» Task goal: The expected output is exactly the lines below, starting at the line with "The authors inject" and ending at the line with "Why this movie was taken", both included; no other line belongs in it.

» Data:

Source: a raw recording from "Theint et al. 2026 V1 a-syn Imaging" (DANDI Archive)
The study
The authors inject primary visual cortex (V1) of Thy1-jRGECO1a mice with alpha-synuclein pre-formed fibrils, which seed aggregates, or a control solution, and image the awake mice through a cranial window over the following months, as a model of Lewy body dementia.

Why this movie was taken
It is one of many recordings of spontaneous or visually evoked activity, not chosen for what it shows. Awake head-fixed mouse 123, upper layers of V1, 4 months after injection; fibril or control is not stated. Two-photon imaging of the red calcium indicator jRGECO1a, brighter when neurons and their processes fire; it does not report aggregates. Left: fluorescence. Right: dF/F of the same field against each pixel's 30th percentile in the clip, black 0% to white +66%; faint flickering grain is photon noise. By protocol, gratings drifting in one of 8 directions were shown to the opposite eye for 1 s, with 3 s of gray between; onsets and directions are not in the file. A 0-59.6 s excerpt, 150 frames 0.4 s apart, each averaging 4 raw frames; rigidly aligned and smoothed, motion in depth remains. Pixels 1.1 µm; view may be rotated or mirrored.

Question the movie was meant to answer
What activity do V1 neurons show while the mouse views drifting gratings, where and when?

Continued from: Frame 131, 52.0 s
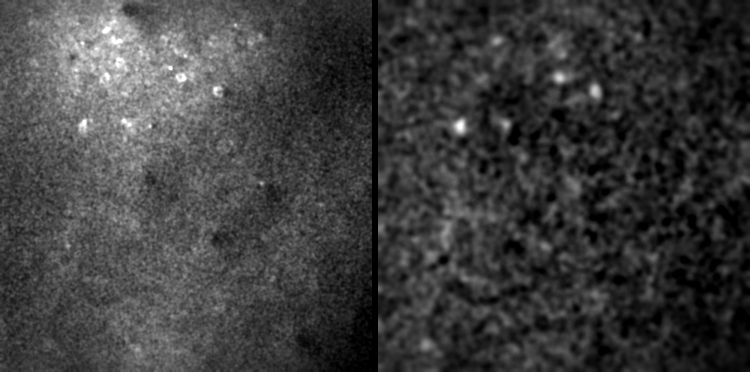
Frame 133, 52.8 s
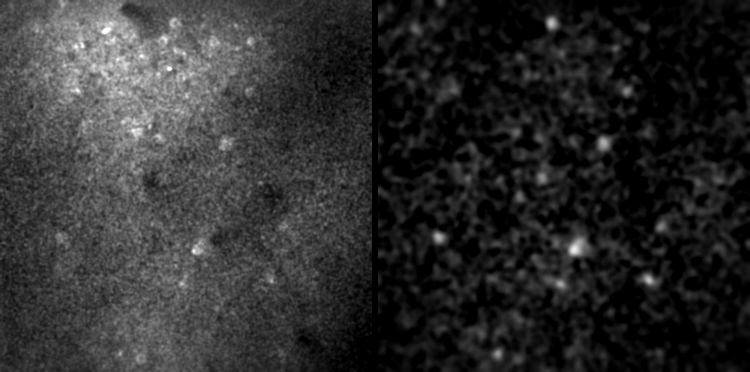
The upper group goes quiet, and activity passes to a scattered set of cells mostly lower in the field. By 52.4 s the four somata have almost vanished, leaving a faint trace of the left-hand cell. This is a brief response compared with its earlier bursts, and the speed fits clearance by this fast indicator once spiking stops.

A lower-left soma, not evident at 52.0 s, is bright at 52.4 s and still visible at 52.8 s. It persists while the neuropil sinks, so it really fired.

At 52.8 s a neuron beside the central vascular gap is strongest, at the site that fired at 23.2 s, with smaller ones below it and at lower right. The smaller ones glowed faintly at 52.4 s, so calcium may be accumulating over successive spikes. Ring-shaped somata elsewhere stay in place with little change, which makes a depth shift an unlikely common cause. Shared input could link these cells, but one event does not show whether it came from a grating.

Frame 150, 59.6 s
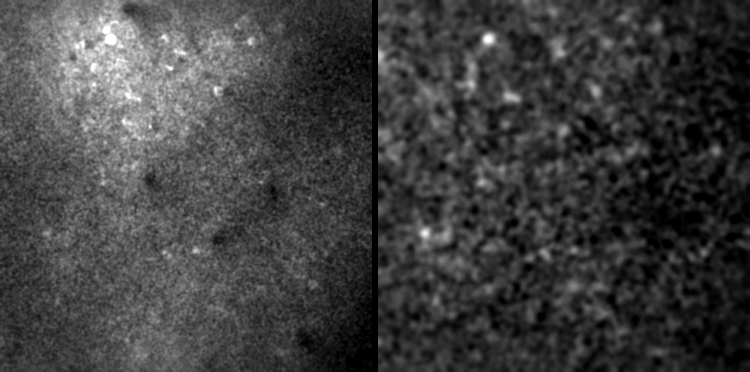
Firing stays sparse to the end of the excerpt, and the left-hand neuron gives its strongest burst. After 52.8 s a cell at the lower border fires briefly; at 54.0 and 55.2 s nearly the whole field is at or below baseline, with only a faint lower-right cell each time, not the same one. The left-hand cell is then very bright from 55.6 to 56.4 s and still visible at 56.8 s, while another cell low in the field peaks at 56.0 s. The onset comes 3.6 s after its 52.0 s response, 16 s after the burst at 39.6 s and 32 s after that at 23.6 s. Thirty-two seconds is the time needed to show all 8 directions once, so recurrence of a preferred grating is the simplest explanation.

Neuropil signal sinks in steps from 56.0 s to its lowest level at 57.2 s, when even the left-hand cell has gone, then rebounds by about a quarter at 57.6 s. Vessels and fixed structures stay in place, so a shared lull and return of input is likelier than lost focus. At 58.4–58.8 s several somata fire, including the ones on the right and beside the central vascular gap seen earlier. By 59.6 s an upper cell, already bright at 58.8 s, and a lower-left cell stand out as neuropil rises.

Individual neurons thus fire briefly at scattered sites, sometimes in clusters. Their pattern tends to recur at multiples of 4 s, most strongly after 32 s, so gratings probably drive part of it.

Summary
In upper V1, pyramidal neurons receive visual and local input. Spikes admit calcium, which brightens jRGECO1a until the calcium is cleared, while inhibition helps keep firing sparse. Here small, changing sets of neurons fired in brief bursts. One left-hand cell, at the edge of the brightly labelled region, was active at the start and began bursts at 3.6, 7.2, 20.0, 23.6, 35.6, 39.6, 52.0 and 55.6 s, sometimes joined by the cell below it (7.2–8.0, 20.0 and 39.2–40.0 s). Other cells took turns: a loose cluster at 12.4–12.8 s in which one cell outlasted the others, staggered firing at 17.6–18.8 s, a lower-right cell at 29.2–31.2 s, two neighbours beside the upper vessel at 31.6–32.0 s, upper cells at 34.0 and 42.4 s, and several cells at 58.4–58.8 s. Neuropil signal rose and fell broadly, for example dropping by 10–16% within 0.4 s at 8.4, 16.4 and 22.0 s and sinking over 1.2 s to its minimum at 57.2 s. Vessels and labelled structures hardly changed across these falls, and fixed puncta dimmed much less than the diffuse signal. A shared loss of neuropil calcium therefore explains them better than loss of focus, though small depth shifts cannot be excluded.

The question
The movie answers most of where and when, and indirectly whether gratings matter. Scattered somata fire briefly, most conspicuously in the brightly labelled region but also at left, lower right and near the vessels; the apparent concentration may reflect better labelling. Grating onsets are not recorded, but activity carries the stimulus timing. The left-hand cell's onsets keep a nearly constant phase of the 4 s cycle and come in sets of two about 16 s apart. With it and the cell below left out, the pattern over 74 other sites still resembles itself more at multiples of 4 s than between them, most strongly after 32 s, the time for 8 gratings. Five recordings made during gratings, this one included, show the 4 s pattern; the one available black-screen recording, from another mouse, does not. Gratings therefore probably drive part of the firing. Different cells keep different phases, and several events fit no simple cycle, so spontaneous firing, offset responses or varied delays also contribute. Which direction each cell prefers cannot be read, and no effect of fibrils can be inferred.

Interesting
1. The left-hand cell answers in sets of two gratings, repeating about every 16 s. If directions were shown in a fixed order, opposite directions would fall 16 s apart, so this would be an orientation-selective neuron with little direction preference. I am confident of the timing, less of the tuning, because the order is unknown. The stimulus log and the rest of the session would test it.

2. Diffuse signal across the field drops and returns within fractions of a second while fixed structures stay put. In other mouse V1 work neuropil is visually driven and coherent over at least 200 µm (PMC5519560), and Thy1-jRGECO1a signals halve in 110–180 ms under anaesthesia (PMC6181368). Shared input or arousal could cause the swings. Confidence is moderate; pupil and running records and a calcium-insensitive label would separate calcium from movement or light changes.

3. Many bright puncta show little dF/F. In other jRGECO1a work such puncta co-localise with a lysosomal marker and respond weakly (PMC4846379), so indicator in lysosomes is the likely identity, with lipofuscin possible. Whether fibrils alter their number is open; lysosomal staining and comparison of control- and fibril-injected mice would help, since jRGECO1a alone cannot identify aggregates.

» Result below:
The authors inject primary visual cortex (V1) of Thy1-jRGECO1a mice with alpha-synuclein pre-formed fibrils, which seed aggregates, or a control solution, and image the awake mice through a cranial window over the following months, as a model of Lewy body dementia.

Why this movie was taken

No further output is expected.